##### SOURCE MATERIAL
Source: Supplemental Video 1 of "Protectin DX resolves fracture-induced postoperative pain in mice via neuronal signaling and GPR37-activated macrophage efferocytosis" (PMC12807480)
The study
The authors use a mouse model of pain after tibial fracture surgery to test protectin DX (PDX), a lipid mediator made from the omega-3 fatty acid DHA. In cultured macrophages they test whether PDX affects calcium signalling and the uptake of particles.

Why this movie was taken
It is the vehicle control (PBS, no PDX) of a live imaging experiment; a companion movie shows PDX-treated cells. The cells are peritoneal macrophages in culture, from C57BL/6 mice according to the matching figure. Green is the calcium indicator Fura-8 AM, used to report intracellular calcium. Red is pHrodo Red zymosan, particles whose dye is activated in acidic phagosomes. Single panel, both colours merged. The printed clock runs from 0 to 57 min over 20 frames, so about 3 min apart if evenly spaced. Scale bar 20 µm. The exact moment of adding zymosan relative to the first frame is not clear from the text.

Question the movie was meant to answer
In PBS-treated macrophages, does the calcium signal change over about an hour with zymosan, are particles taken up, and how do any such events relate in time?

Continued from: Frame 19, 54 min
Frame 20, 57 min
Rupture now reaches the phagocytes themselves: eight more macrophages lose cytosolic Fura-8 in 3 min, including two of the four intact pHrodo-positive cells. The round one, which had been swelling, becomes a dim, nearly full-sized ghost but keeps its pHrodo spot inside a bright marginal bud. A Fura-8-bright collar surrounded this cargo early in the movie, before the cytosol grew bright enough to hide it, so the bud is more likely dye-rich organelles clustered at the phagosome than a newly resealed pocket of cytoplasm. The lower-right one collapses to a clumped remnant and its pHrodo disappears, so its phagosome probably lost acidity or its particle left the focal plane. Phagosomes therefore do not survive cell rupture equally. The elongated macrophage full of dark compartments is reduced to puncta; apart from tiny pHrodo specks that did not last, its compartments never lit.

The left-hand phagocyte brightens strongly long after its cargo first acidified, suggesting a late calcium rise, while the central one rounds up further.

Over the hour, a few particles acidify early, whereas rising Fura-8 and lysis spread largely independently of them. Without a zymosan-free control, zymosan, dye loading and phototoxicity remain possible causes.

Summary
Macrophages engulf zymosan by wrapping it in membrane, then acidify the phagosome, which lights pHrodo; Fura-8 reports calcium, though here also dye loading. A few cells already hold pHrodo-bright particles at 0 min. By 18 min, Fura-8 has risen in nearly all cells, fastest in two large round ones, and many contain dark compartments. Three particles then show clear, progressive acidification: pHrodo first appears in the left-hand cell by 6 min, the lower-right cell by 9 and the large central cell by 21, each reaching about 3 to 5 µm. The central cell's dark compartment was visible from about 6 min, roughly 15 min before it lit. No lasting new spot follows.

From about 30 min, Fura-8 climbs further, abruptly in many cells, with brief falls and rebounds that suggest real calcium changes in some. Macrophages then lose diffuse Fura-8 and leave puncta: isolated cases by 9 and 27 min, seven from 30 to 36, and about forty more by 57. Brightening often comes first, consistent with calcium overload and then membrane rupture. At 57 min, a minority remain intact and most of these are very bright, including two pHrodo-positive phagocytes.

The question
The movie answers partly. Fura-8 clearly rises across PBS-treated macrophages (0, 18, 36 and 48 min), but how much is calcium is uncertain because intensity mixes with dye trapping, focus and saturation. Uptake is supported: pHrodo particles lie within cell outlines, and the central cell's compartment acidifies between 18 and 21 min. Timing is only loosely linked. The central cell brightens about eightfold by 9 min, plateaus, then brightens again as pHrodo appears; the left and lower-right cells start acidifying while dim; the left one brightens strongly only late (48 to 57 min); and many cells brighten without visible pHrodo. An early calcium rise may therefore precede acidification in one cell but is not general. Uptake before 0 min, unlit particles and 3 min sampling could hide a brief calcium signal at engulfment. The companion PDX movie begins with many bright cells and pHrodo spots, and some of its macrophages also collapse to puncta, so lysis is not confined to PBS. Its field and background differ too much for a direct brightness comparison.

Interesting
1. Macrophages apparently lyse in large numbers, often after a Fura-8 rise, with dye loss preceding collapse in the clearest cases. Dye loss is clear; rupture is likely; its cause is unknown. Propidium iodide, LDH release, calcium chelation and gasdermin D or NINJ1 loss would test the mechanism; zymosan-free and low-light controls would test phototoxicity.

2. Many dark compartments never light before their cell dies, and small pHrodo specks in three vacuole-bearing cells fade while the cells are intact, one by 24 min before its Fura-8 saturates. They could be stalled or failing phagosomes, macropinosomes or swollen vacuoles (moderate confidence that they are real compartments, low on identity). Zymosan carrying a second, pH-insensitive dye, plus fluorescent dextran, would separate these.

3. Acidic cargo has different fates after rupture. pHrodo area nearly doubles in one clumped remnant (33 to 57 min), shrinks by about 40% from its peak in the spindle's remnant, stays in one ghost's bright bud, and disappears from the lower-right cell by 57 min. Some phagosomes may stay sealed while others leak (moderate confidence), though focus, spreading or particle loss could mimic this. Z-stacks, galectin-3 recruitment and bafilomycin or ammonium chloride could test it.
##########
* [TASK OBJECTIVE] Out of the records, collect only those lines that contain the string "fracture".

* [RESULT BELOW]
Source: Supplemental Video 1 of "Protectin DX resolves fracture-induced postoperative pain in mice via neuronal signaling and GPR37-activated macrophage efferocytosis" (PMC12807480)
The authors use a mouse model of pain after tibial fracture surgery to test protectin DX (PDX), a lipid mediator made from the omega-3 fatty acid DHA. In cultured macrophages they test whether PDX affects calcium signalling and the uptake of particles.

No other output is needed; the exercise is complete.